(Dataset entries)

= = = =

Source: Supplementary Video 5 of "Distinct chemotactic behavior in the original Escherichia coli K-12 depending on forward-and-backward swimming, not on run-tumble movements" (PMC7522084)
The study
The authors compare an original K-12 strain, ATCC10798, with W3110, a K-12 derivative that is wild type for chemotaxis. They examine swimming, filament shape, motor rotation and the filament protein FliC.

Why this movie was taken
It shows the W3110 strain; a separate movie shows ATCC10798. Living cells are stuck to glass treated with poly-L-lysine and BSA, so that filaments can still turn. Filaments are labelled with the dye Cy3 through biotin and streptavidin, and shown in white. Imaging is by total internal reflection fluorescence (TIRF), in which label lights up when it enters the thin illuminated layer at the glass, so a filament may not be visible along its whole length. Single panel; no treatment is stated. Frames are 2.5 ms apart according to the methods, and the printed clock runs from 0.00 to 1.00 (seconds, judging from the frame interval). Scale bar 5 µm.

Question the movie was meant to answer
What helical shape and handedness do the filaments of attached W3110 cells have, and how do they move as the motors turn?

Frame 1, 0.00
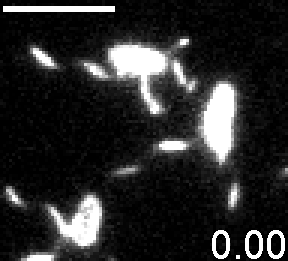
Each E. coli cell carries several flagella: a rotary motor in the envelope, driven by proton flow, turns a flexible hook and a helical filament several micrometres long built from FliC. In wild-type cells, motors mostly turn counterclockwise (viewed along the filament toward the cell), so left-handed "normal" filaments can bundle and push. When phosphorylated CheY switches a motor clockwise, torque can convert its filament to right-handed forms. Here the bodies are anchored, so motor output should appear as filament turning, and the movie can test what helix W3110 builds.

Several cells lie on the glass with filaments extending outward. The filaments appear as separate slanted streaks because only the part of each turn nearest the glass is strongly lit. Successive streaks beside three cells lie roughly 2.1–2.4 µm apart, close to the pitch known for the normal form. They tilt the same way relative to their filament axes, suggesting a shared handedness, probably left-handed given that pitch; image orientation is not stated, so tilt alone cannot settle it. The shorter projections around the upper cell show too few turns to classify. One frame cannot reveal rotation; if the motors are turning, the lit segments should travel along each filament.

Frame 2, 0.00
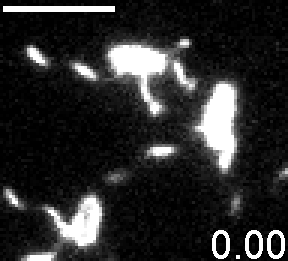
The motors on two cells are turning their filaments, and the helical waves travel outward from the body. On the upper cell's long filament and both filaments of the right-hand cell, the lit segments move roughly 0.3–0.6 µm away from the cell while keeping their tilt, with spacing still about 2.2–2.3 µm where two turns can be compared. The helices are therefore rotating without visibly changing form. New lit stubs at the right-hand cell's edge are probably the next turns reaching the glass.

If these frames are consecutive, about a fifth of a turn in 2.5 ms implies some 60–100 turns per second, plausible for a proton-driven motor. Outward waves fit a left-handed filament turned counterclockwise, the pushing mode, though a right-handed one turned clockwise would look similar.

The lower-left cell's filament and the upper cell's short projections barely shift, perhaps because they are stuck to the glass or slowly driven.

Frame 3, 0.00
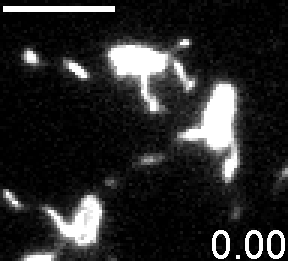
The motors on the upper and right-hand cells keep turning their filaments in the same sense, with no reversal. The upper cell's long filament carries its lit turns outward by another 0.3–0.4 µm, and the right-hand cell's two filaments by about 0.4–0.6 µm. The stub on the right-hand cell's left side has lengthened into a full lit segment about 2.2 µm behind the next one, supporting the earlier guess that it was a new turn reaching the glass. The lower stub is likewise separating from the body.

Tilt and pitch persist, so the torque is rotating the helices without converting their form, as expected for the normal filament under steady counterclockwise drive. The alternative, a faster backward rotation undersampled by the camera, would need speeds well above those usual for filament-loaded motors. Outer segments on the right-hand cell dim, probably because those turns lie farther from the glass.

The lower-left cell's filament still holds its position, which favours a stuck or stalled filament.

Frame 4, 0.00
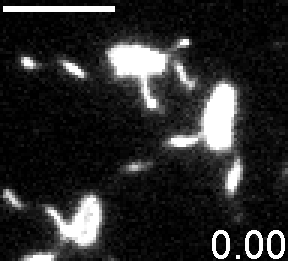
The right-hand cell's motors continue to drive both filaments in the same direction. The inner turn of its left-hand filament has pulled clear of the body except for a thin link, and the next turn out has moved with it by roughly 0.5–0.7 µm, keeping a spacing near 2.4 µm. The lower filament's inner turn advances about 0.5 µm and also leaves the body. This is nearly a quarter turn, or about 90–110 turns per second if the frames are consecutive. Pitch and tilt persist, so the filaments still rotate as stable, normal-like helices.

The upper cell's long filament advances only about 0.1–0.2 µm, well under its previous step, so its rotation is slowing: the motor may have weakened, paused or met more drag. Its outermost lit segment also shifts sideways, perhaps as the free end swings around. One interval cannot distinguish slowing from a change in how the filament meets the glass, and nothing reverses.

The upper cell's short projections and the lower-left filament change little, so they still look held or stalled.

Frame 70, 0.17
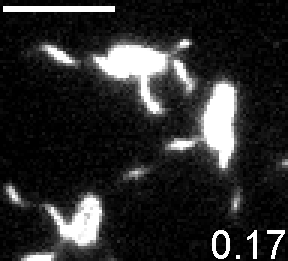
The right-hand cell's two motors drive their filaments outward throughout the 0.17 s, at about 90 turns per second on the left filament and 85 on the lower one. That is some 14–16 turns each with the same tilt and pitch, as expected for left-handed normal filaments under steady counterclockwise drive.

The upper cell's long filament behaves differently. Within about 20 ms it stops and around 0.03 s slips back by about a third of a turn. It then stands nearly still, its lit turns so dim from about 0.04 to 0.09 s that most of it has probably lifted off the glass. It advances about one turn near 0.1 s, pauses again, and at about 0.13 s restarts abruptly at roughly 125 turns per second, still at the normal-like pitch. A filament that caught and then came free would do this, and so would a motor pause; the small backward slip could be the strained hook and filament unwinding or a very brief clockwise episode. The right-hand cell's uninterrupted rotation argues against a cause shared by the whole field.

The lower-left cell's filament keeps almost the same position, which strengthens the case that it is stuck or stalled. The upper cell's short projections also stay in place, though the lower one shows a curved end that lengthens and shortens, so its free part still flexes.

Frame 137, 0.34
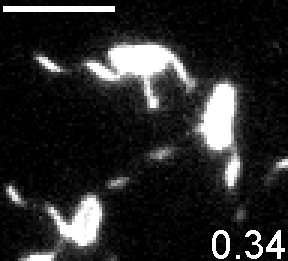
The upper cell's long filament stops once more, from about 0.21 to 0.235 s, its lit turns holding place at the normal-like spacing, then restarts at about 140 turns per second. By 0.34 s it advances unevenly, with steps falling from about 0.8 to 0.2 µm within one turn. Repeated stops with full-speed recovery and unchanged pitch suggest that glass contact or flexing varies its drag; a pausing motor is not excluded. The right-hand cell's two filaments turn outward without interruption at about 90 turns per second (left) and 95 (lower), so torque has produced no lasting conversion from the normal-like helix.

A further filament of the upper cell starts moving. The small projection at the cell's pole, held since the start, vanishes at about 0.18 s. At about 0.22 s a lit turn appears along the body's upper side, drifts away until about 0.28 s, and is followed by turns that sweep outward about 70–75 times per second. Probably the held filament came loose and its motor began to turn it, though these could be two different filaments. Its passing turns brighten the base of the neighbouring right projection, which itself stays put.

The lower projection goes from long and curved to short and straight within milliseconds, so it flexes or turns while partly caught. The lower-left filament still looks stuck or stalled.

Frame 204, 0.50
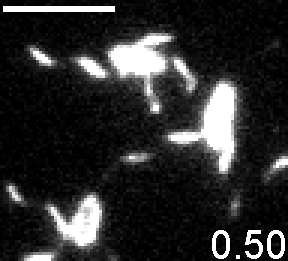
The motor of the upper cell's newly mobile filament appears to reverse and then reverse back. Its lit turns run outward until about 0.385 s. From about 0.39 to 0.48 s each turn first lights away from the body and then slides in toward it, about every 12 ms; by 0.50 s they run outward again, about 0.4 µm per interval. Inward waves on a left-handed normal filament mean clockwise rotation, so a counterclockwise–clockwise–counterclockwise sequence is the simplest reading. The turns seem to keep the shared tilt, but pitch cannot be measured here, and a swinging filament could exaggerate the motion.

The same cell's long filament meanwhile drives outward at about 120–130 turns per second, slowing only near 0.50 s. If the reversal is real, the two motors of this cell switched separately.

The right-hand cell's left filament slows between about 0.45 and 0.50 s to roughly half its speed, nearly stopping once, then recovers to about 95 turns per second. It never runs backward and its spacing stays near 2.1–2.3 µm, while the same cell's lower filament continues at 90–100. A local rise in drag therefore explains this better than a loss of cell-wide proton-motive force.

The lower-left filament stays stuck or stalled; the upper cell's lower and right projections remain largely held.

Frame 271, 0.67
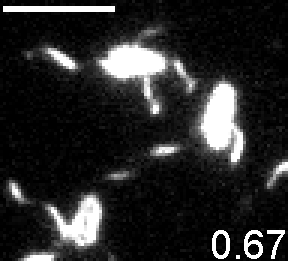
The motor of the right-hand cell's lower filament reverses. Its turns run outward at about 90 per second until about 0.57 s, halt within a few milliseconds, and creep back toward the body. Between about 0.61 and 0.645 s two successive turns sweep inward over more than 1 µm each, at up to about 55–70 turns per second. They keep the original tilt, so the helix is still the normal form and is now being turned clockwise. A filament merely snagged on the glass would not send repeated waves inward at this speed. Clockwise torque can convert a normal filament to a right-handed form (PMC3605589), but no conversion is visible yet: from about 0.65 s the filament stands still, its inner turn curved against the body's flank and a faint outer segment beyond. It may have stalled, been caught, or be winding up before a change of form.

The same cell's left filament keeps turning outward at about 75–95 turns per second, pitch near 2.3 µm, so this reversal belongs to one motor rather than to the whole cell.

The upper cell's filament above the body also changes sense: outward until about 0.58 s, inward from about 0.60 s and still inward at 0.67. That cell's long filament advances outward throughout, at about 100–125 turns per second. The lower-left filament and the short projections remain largely held.

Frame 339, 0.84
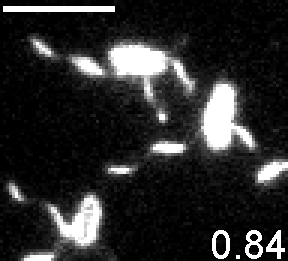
The right-hand cell's lower filament loses its extended helix and then regains it, probably by changing form and back. From about 0.68 to 0.715 s the turn lying against the flank bows out into an arc and its outer segment fades. Until about 0.81 s only a faint, short piece shows beside the body, as a filament drawn into a shorter, wider right-handed form would look, though one that had simply lifted out of the illuminated layer would look similar. At about 0.81 s a bright bent segment appears at the flank, its two limbs tilting opposite ways, and moves off about 1.6 µm in some 25 ms while a new turn emerges behind it. A kink between limbs of opposite tilt is what a boundary between two helical forms should look like, and its outward travel fits counterclockwise torque restoring the normal form from the base. No more than one turn of the other form is ever lit, so it cannot be named. The bright segment near the field's edge at 0.84 is this travelling piece, now overlapping a filament that was already there.

The cell's left filament turns outward throughout, slowing to about 45–65 turns per second near 0.84 at a spacing near 2.2 µm; drag has probably risen. The upper cell's long filament continues at about 120–130. The turns above that body move inward until about 0.70 s, fade, and run outward again from about 0.77 s. The lower-left filament remains fixed.

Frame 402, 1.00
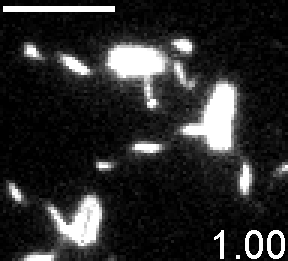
The right-hand cell's lower filament is a normal-like helix driven outward again. From about 0.85 s turns emerge from the body's flank and run outward at about 100–110 per second, slightly faster than before its reversal. At first its axis points well to the side of its earlier course; by 1.00 it has swung some 25–30° back while its turns keep the shared tilt, so the helix moves as a unit on its flexible hook. Full-speed outward drive after inward waves and a kinked, shortened stage fits a completed counterclockwise–clockwise–counterclockwise cycle with the normal form restored. As its axis swings, its outer turn crosses the separate filament at the field's edge, which flickered there before this filament reached it.

The cell's left filament has recovered to about 90–95 turns per second, consistent with its slowdown being reversible drag. The upper cell's long filament stays near 125–130, both at pitch about 2.2–2.3 µm. Above that body, turns keep moving outward about 60 times per second.

The upper cell's lower projection shortens, probably by flexing; the lower-left filament remains fixed. The freely turning filaments thus end as they began: normal-like, probably left-handed helices driven counterclockwise.

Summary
Each W3110 cell's rotary motors drive flexible hooks and FliC filaments. With the bodies anchored, torque appears as helical waves along the filaments. The right-hand cell's left filament sent waves outward throughout, mostly at 75–100 turns per second with two slow spells. The upper cell's long filament stood almost still from about 0.01 to 0.12 s and again from 0.21 to 0.235 s, then ran outward at roughly 60–145.

The right-hand cell's lower filament ran outward at about 90 until 0.57 s. It then halted and sent two turns back toward the body at up to 55–70 turns per second, still as a normal helix. It stood still, bowed out and shrank to a faint piece by the flank. At about 0.81 s a kinked segment emerged and travelled outward; from 0.85 s normal outward waves were back. A motor reversal is the best reading, with a change of form and recovery probable. A further filament of the upper cell, mobile from about 0.22 s, appears to have sent waves inward at about 0.39–0.48 and 0.60–0.70 s and outward otherwise. The lower-left filament stayed fixed.

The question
The movie answers it largely. The freely turning filaments are helices of pitch near 2.1–2.4 µm (0.00, 0.34, 1.00), matching the normal form. They share one tilt relative to the outward axis. Filaments captioned normal left-handed in the study's Videos 6 and 7 have the same tilt and a 2.3 µm pitch; those captioned right-handed tilt the other way at about 1.1–1.2 µm, and the ATCC10798 filament in Video 4 also tilts that way. If all were imaged from the same side, these W3110 filaments are left-handed. Outward waves then mean counterclockwise rotation, the prevailing state, and inward waves on the same helix mean clockwise (0.61–0.645). Any converted form at 0.68–0.84 shows too few turns to name.

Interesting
1. Motors on one cell seem to switch separately: the lower filament reversed while the left one kept driving outward (0.67), and the upper cell's two filaments also disagreed in direction (0.50, 0.67). Confidence is high for the lower filament, moderate for the upper cell, where swinging of the filament could mislead. A cheY deletion, which should abolish clockwise switching, would test it.

2. After the lower motor reversed, its filament kept the normal form for at least two turns before its shape changed. Torque is known to select among filament forms (PMC3605589), and in wild-type swarming cells reversals accompany a normal-to-curly change (PMC7326100). Probably clockwise strain has to build up before conversion. Confidence is moderate, since glass contact may have delayed it. Comparing the delay with load, by varying viscosity or filament length, would test it.

3. Stalls without a change of form are common: the upper long filament restarted abruptly at full speed with pitch unchanged (0.17, 0.34), and the lower-left one never turned. The helix probably does not need rotation to hold its shape, and drag from the glass probably causes many stops, but motor pauses are possible. Confidence is moderate. Varying the coating, and watching filaments after collapsing proton-motive force, would separate these.

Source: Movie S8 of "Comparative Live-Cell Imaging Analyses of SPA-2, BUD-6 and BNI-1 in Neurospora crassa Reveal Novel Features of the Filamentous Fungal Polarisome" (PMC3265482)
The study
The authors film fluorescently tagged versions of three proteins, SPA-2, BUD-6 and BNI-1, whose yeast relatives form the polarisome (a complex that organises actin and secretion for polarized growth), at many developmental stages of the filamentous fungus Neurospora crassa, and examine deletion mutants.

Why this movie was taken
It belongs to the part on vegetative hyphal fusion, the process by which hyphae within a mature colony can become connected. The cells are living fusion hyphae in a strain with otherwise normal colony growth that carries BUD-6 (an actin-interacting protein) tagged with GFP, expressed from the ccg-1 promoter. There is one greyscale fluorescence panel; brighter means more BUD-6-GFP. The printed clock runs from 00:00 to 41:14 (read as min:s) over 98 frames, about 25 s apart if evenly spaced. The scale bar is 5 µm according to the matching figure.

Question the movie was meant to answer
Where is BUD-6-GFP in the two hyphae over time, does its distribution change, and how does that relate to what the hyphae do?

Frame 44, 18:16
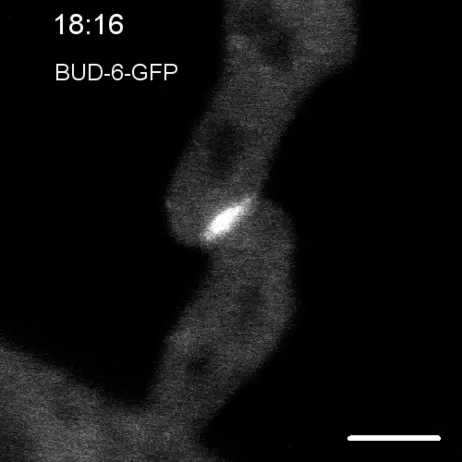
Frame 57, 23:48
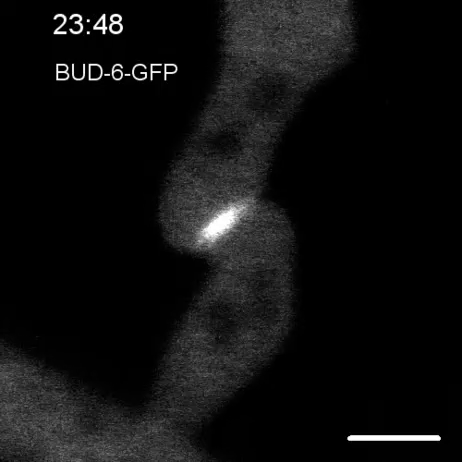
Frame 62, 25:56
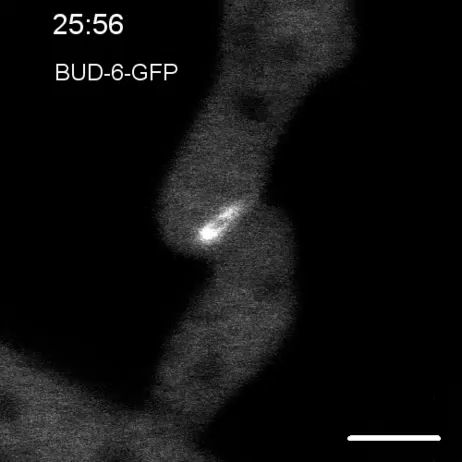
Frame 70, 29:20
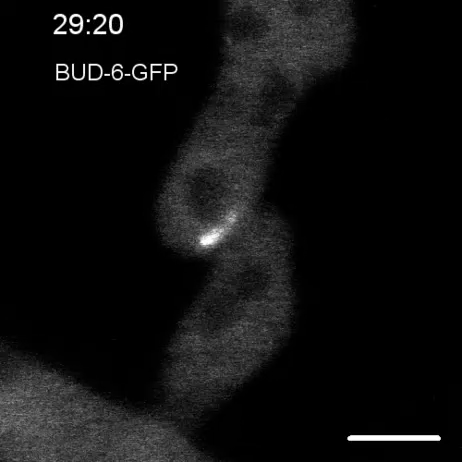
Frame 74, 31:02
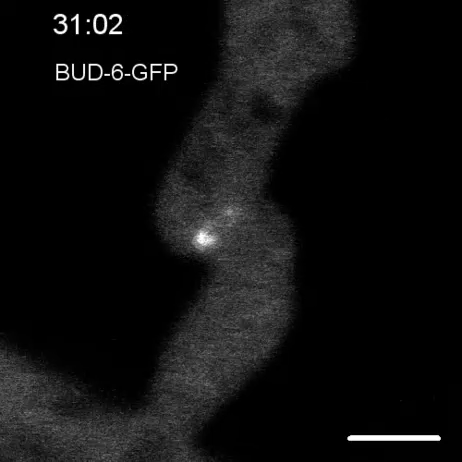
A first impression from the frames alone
BUD-6 band hollows into a loop whose ends move apart, as on the rim of a widening pore. Seen: the band is nearly solid at 24:39. By 25:30 it has a dim centre flanked by two thin strands with brighter ends, and the ends move from about 1.1 to 1.8 µm apart by 28:54 with little change in cell outline. Inference: BUD-6 may ride the margin of the opening pore rather than simply leave when fusion is done, which would suggest a role in enlarging or finishing the opening. The authors describe a BNI-1 ring in germlings; a similar BUD-6 rim in mature hyphal fusion would extend this. The alternative is two cortices separating across a still-closed wall as BUD-6 clears from the middle.

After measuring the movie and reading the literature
BUD-6 patch hollows into ring during fusion
In the one hyphal fusion filmed, the BUD-6 patch at the contact hollows into a ring with bright ends before fading, which fits protein on the rim of an opening pore and is what the authors already report for this movie.

What cannot be tested comes first. This movie has no membrane dye, no cytoplasmic marker in only one partner and no z-stack, so it does not show when, or directly whether, a pore opens, and it says nothing about BUD-6 enlarging it. It is one fusion event.

As the two Neurospora hyphae press together, BUD-6-GFP forms a solid, partly clipped patch at their contact. From frame 60 the patch hollows: two bright ends appear, and their peaks separate from 1.20 µm to 1.90 µm at frame 69 and about 2.0-2.1 µm by frames 71-74, then stay level as the signal fades. The middle drops to about half the weaker end. Two thin strands were detected at mid-band in 6 of 10 frames from 60 to 69. There are no spliced frames, clipping cannot create a dip, and the cytoplasm does not bleach in step. The observation is confirmed.

A further test narrows the reading. If the rim travels outward, fixed outer positions should brighten. The lower-left end does (72 to 164) while the centre falls (180 to 68). The upper-right end does not: it only fades, and its outer edge moves inward slightly. The outer half-maximum width is nearly constant, 2.3 to 2.5 µm, and the cell edge itself shifts a little. So what is seen is a hole growing inside an almost fixed patch, with gain at one end.

A tilted ring on the margin of an opening pore remains the best explanation, at about 80%. Signal gain at one end argues against simple loss, and late in the movie the centre nears cytoplasm level in a few frames, with dark organelles at or beside the gap. Central clearance without rim movement, and two cortices parting across a closed wall, are not excluded.

No other opened movie (0 of 3) resolves the loop. In Movie S2 the germling BUD-6 bar lengthens and narrows, and in Movie S3 the SPA-2 patch becomes two spots; both are consistent. I saw no BNI-1 ring in Movie S10.

The source paper already reports this: a ring that "increased in diameter" and BUD-6 at "the rim of the opening fusion pore", with the hollow loop in Figure 5A, outward arrows in Figure 15B and an entry in Table 3. CSR-3 and MSS-4 make similar expanding rings. Nothing qualitative is left as new; only the one-event measurements are added.

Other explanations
1) Clearance from the middle of a fixed patch, without rim movement (about 11%). For: nearly constant outer width, right end only fades, total signal falls. Against: the left end gains signal and its edge moves out about 0.2 µm beyond the cell edge's own shift. This rival overlaps with a pore opening inside the patch.
2) Two cortices parting across a still-closed wall (about 8%). For: two strands, one each side, in 6 of 10 frames; no direct test of opening. Against: strands join at bright ends and no dark wall line is seen between them later.
3) Focus, tilt, clipping or drift alone (about 1%). For: focus or tilt change at f70. Against: a trend over about 14 frames and no mask trend.

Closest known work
PMC3265482 (source, opened): same movie, same claim; nothing qualitative is left as new.
PMC12561907 (opened): CSR-3 forms an expanding ring-like structure at contact sites in germlings and in mature hyphae; different protein.
PMC3521734 (opened): MSS-4 expands concentrically around the expanding fusion pore; different protein.
PMC3210136 (CDC-42/RAC): seen in search only, not opened.

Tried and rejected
Duplicate, splice, clipping, bleaching and outline checks; a check stopped on an error and was redone in a check. Neck-edge measurement ran to the crop limits and was uninformative. The dark-organelle test gives only late values and cannot date opening. Fixed-position intensity test: passed at the left end, failed at the right end. S2 is too clipped for a mid-band dip test. Searches for other BUD-6 fusion rings returned only the source paper. My first draft's reading that both ends move outward was withdrawn after a check.

= = = =

(WHAT YOU WILL DO): Out of the records above, please copy exactly the lines from the line with "Frame 44, 18:16" up to and including the line with "Frame 74, 31:02", minus the pictures.

(WRITTEN SOLUTION):
Frame 44, 18:16
Frame 57, 23:48
Frame 62, 25:56
Frame 70, 29:20
Frame 74, 31:02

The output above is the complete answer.